Voice-mail's Slow Death

I actually have a voice-mail message that says "I don't check my voicemail".

Which makes getting this article on PopMatters easy:

But on this subject of voice mail, I’m completely in sync with the techno-optimists who regard change as inherently positive. If you yearn for voice mail these days, you are hopelessly nostalgic for something that was actually detrimental and inefficient. I’m almost to the point where I have a revolutionary fervor about eradicating voice mail, and regarded it as somewhat treasonous when someone leaves me one or checks their own, thereby encouraging the continued exchange of information by that moribund medium.

My emphasis.

I am wondering if you all are actually using voicemail at school.
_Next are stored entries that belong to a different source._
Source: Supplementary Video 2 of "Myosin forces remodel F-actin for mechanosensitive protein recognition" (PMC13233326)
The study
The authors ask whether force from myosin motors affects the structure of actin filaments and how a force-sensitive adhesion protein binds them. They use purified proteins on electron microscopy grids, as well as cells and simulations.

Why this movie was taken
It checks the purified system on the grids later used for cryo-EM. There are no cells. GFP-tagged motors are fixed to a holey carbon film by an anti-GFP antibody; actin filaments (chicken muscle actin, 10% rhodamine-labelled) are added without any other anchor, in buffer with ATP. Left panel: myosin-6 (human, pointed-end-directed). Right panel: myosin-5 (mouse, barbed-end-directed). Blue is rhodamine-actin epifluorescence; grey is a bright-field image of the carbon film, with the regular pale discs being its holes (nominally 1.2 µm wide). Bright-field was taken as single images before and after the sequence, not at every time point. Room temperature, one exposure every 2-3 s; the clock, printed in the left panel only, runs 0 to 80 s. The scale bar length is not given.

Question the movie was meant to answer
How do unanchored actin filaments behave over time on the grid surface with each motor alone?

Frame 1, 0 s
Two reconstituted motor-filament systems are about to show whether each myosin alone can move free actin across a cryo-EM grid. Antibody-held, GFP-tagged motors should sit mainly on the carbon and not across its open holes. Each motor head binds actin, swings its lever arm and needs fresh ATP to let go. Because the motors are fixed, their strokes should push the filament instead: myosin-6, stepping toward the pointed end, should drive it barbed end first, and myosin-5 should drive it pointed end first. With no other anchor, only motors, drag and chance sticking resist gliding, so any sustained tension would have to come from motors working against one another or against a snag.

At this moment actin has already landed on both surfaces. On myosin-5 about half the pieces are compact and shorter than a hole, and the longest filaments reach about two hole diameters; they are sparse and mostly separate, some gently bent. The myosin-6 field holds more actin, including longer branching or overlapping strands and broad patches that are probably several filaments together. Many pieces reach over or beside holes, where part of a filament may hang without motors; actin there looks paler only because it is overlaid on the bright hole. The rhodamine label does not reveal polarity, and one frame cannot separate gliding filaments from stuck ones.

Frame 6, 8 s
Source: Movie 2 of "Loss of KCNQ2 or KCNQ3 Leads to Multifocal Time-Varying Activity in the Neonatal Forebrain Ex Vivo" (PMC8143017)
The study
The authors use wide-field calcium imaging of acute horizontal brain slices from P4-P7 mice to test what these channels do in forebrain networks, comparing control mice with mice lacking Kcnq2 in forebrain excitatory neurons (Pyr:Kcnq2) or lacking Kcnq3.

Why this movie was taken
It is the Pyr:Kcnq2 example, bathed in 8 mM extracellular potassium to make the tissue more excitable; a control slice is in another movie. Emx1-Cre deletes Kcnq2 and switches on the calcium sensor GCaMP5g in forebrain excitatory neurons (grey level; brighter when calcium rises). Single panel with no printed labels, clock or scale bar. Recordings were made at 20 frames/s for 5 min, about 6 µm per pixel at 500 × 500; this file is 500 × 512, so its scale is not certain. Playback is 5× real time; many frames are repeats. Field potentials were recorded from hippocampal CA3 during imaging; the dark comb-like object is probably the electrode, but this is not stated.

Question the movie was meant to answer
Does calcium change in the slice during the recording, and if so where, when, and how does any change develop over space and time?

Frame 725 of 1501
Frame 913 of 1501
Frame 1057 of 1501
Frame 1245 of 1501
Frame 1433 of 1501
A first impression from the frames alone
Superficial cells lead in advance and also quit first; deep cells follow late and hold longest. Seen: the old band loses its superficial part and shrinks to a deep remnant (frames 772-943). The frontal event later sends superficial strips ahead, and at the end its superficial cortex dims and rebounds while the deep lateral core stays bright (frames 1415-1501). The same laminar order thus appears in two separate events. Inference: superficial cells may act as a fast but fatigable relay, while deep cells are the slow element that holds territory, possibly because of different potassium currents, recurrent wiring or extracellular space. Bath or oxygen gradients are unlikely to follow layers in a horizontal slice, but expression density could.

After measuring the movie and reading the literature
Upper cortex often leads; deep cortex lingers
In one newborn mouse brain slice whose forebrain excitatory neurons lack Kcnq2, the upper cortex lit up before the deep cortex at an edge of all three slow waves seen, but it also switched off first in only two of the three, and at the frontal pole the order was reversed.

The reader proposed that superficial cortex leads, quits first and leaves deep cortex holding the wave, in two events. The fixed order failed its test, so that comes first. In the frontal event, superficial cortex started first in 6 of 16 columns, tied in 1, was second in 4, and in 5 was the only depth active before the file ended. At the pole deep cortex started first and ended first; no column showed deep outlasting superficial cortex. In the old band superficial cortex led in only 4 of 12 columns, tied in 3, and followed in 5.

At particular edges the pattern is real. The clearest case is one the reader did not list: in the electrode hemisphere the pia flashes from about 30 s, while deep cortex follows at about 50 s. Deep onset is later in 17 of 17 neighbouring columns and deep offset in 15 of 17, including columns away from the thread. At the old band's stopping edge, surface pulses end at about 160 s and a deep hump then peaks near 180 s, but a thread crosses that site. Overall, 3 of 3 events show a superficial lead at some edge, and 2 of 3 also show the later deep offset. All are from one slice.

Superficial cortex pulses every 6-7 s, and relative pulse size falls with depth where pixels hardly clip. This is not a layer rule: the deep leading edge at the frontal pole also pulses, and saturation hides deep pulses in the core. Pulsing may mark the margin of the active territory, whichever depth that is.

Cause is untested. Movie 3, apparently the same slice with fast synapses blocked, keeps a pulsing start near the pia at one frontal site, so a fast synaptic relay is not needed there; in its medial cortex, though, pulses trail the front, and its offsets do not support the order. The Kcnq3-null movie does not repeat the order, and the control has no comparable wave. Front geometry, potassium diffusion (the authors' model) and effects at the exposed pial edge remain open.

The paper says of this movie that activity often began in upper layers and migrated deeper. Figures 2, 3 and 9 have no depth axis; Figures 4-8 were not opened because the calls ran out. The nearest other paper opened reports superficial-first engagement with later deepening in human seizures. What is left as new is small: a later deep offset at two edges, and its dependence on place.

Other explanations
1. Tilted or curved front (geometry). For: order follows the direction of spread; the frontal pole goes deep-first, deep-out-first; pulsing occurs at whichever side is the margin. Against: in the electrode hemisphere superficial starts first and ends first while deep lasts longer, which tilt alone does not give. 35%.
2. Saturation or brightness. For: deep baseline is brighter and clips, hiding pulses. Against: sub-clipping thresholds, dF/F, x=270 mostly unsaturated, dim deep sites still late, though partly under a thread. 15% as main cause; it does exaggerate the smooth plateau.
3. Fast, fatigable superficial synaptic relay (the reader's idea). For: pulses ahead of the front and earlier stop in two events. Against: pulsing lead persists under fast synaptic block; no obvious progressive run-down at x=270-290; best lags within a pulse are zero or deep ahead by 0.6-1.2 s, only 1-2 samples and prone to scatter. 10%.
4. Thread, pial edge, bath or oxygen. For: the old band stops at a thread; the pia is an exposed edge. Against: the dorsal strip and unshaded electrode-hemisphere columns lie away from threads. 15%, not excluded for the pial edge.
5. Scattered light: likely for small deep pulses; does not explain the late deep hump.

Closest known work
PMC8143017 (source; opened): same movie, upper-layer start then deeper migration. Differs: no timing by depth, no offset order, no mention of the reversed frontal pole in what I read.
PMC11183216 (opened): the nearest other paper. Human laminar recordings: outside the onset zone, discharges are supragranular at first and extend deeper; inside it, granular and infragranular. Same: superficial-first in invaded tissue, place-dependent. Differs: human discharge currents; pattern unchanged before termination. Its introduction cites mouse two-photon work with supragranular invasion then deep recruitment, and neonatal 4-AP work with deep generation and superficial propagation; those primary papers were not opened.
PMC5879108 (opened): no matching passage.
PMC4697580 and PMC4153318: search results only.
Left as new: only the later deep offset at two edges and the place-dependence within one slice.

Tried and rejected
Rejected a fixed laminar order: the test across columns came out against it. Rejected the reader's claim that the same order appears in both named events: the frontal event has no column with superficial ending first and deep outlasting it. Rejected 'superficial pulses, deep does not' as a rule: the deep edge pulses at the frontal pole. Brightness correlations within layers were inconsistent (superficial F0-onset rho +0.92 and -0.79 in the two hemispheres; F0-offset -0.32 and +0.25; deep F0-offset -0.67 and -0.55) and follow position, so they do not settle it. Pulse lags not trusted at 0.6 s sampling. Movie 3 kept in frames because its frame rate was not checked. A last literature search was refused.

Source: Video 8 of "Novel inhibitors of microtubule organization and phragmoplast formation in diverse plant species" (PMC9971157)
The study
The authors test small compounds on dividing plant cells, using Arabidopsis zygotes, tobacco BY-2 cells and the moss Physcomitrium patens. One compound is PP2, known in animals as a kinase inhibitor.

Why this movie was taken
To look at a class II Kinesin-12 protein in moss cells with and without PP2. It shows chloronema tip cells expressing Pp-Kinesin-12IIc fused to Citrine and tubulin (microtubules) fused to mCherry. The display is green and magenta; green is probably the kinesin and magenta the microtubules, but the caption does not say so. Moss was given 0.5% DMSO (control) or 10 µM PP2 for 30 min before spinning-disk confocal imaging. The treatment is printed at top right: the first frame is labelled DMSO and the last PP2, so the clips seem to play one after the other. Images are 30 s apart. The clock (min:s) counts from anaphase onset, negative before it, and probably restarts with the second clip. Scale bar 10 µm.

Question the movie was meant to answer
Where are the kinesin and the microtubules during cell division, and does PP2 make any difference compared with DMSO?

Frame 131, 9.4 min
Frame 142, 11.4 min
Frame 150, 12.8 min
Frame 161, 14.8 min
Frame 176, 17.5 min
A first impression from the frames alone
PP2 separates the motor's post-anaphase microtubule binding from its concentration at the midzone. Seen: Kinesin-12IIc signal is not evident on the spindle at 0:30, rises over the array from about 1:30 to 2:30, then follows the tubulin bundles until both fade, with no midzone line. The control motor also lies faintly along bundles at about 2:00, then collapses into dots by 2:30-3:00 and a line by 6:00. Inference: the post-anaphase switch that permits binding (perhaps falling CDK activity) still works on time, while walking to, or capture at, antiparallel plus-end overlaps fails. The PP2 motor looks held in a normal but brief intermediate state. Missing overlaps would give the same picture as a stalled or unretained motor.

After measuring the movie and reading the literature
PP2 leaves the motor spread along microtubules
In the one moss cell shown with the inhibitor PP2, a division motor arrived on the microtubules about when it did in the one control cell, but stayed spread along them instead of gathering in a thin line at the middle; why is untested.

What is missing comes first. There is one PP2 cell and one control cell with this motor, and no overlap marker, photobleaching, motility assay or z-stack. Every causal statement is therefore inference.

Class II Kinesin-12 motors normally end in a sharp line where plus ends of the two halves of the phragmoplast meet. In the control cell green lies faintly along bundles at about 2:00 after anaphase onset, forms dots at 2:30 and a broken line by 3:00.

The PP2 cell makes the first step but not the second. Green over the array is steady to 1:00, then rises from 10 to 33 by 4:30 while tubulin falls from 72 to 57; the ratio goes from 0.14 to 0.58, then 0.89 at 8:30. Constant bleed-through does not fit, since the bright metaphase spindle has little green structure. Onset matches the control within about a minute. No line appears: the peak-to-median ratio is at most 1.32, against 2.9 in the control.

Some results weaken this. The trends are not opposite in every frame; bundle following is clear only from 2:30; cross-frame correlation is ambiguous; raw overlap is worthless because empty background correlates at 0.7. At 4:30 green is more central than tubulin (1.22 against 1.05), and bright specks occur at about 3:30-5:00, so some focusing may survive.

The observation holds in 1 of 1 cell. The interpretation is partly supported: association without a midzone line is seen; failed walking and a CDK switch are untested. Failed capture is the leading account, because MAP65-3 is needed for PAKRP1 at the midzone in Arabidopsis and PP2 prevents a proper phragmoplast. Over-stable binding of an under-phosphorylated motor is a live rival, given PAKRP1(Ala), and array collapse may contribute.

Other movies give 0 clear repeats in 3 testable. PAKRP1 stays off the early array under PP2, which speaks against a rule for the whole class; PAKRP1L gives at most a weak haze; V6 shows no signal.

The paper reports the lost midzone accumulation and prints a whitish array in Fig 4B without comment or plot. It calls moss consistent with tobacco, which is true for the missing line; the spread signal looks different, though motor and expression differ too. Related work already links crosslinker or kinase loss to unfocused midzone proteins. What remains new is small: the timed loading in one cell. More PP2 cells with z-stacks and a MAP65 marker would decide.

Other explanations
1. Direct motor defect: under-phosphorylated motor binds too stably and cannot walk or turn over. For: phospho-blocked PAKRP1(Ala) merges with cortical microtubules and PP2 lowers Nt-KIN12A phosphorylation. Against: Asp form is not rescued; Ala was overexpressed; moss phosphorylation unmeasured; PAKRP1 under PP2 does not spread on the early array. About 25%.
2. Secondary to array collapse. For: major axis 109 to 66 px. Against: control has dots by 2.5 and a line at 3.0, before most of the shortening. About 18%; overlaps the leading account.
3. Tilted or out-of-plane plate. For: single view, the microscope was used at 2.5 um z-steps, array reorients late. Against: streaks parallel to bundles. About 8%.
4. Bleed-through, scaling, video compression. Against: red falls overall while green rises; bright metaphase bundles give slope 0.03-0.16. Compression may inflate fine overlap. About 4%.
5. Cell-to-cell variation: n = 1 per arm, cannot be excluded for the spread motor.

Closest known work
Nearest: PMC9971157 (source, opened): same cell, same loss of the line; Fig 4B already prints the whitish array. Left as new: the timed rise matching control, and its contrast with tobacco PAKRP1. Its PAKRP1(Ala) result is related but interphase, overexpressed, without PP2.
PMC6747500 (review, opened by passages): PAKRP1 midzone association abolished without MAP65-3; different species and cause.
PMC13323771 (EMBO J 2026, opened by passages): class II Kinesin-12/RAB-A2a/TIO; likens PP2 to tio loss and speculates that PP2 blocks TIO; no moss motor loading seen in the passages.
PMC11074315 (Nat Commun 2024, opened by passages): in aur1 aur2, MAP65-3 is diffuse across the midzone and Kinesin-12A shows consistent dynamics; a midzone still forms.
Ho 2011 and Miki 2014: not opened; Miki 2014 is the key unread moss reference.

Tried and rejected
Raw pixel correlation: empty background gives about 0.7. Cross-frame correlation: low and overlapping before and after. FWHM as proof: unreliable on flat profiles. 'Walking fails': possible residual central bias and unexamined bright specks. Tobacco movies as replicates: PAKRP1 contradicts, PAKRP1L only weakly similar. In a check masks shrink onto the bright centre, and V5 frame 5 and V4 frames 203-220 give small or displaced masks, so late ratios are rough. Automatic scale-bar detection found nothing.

Is there a reason we are paying for this silliness?


  1. I am a 29-year-old teacher who hates her voicemail -- I tell the students and parents at the beginning of the year to email me if they really need me. It will take the turnover of labor to Gen X/Y before voicemail will be dumped, though, I think. The older teachers in my building, even the tech-savvy ones, still cling to that voicemail. . .

  2. I don't understand this post. Are you saying that we should all communicate electronically? Goodbye to letters and phone calls and hello to only emails and tweets? Whoa. I'll pass.

  3. I WISH my school had a voicemail system. Although e-mail is convenient, it doesn't replace interaction with parents, on several levels. First, one minute of speech is roughly equivalent to one page of text, so logically, I could get more done in 3 minutes than with a standard 5 paragraph essay. Second, e-mails take time, back and forth. Again, all that back and forth can be discussed within 3 minutes. Third, speaking to a real person about real problems...sometimes, the parents just don't know what else to do! Their desperation, wanted help, just hearing a live person on the other end of the line helps.

    And lastly...perhaps you don't have to deal with this, but I need to 1) speak multiple languages, to barely literate parents and 2) convince them the parents on the other end of the line that I can actually speak English (see my last name). There's no way that I can do that outside of a phone call or meeting them in person, with a translator.

    It's NOT hopelessly nostalgic. We need to do what we need to do to meet the needs of our students. We also have to do what we need to do to meet the needs of our community.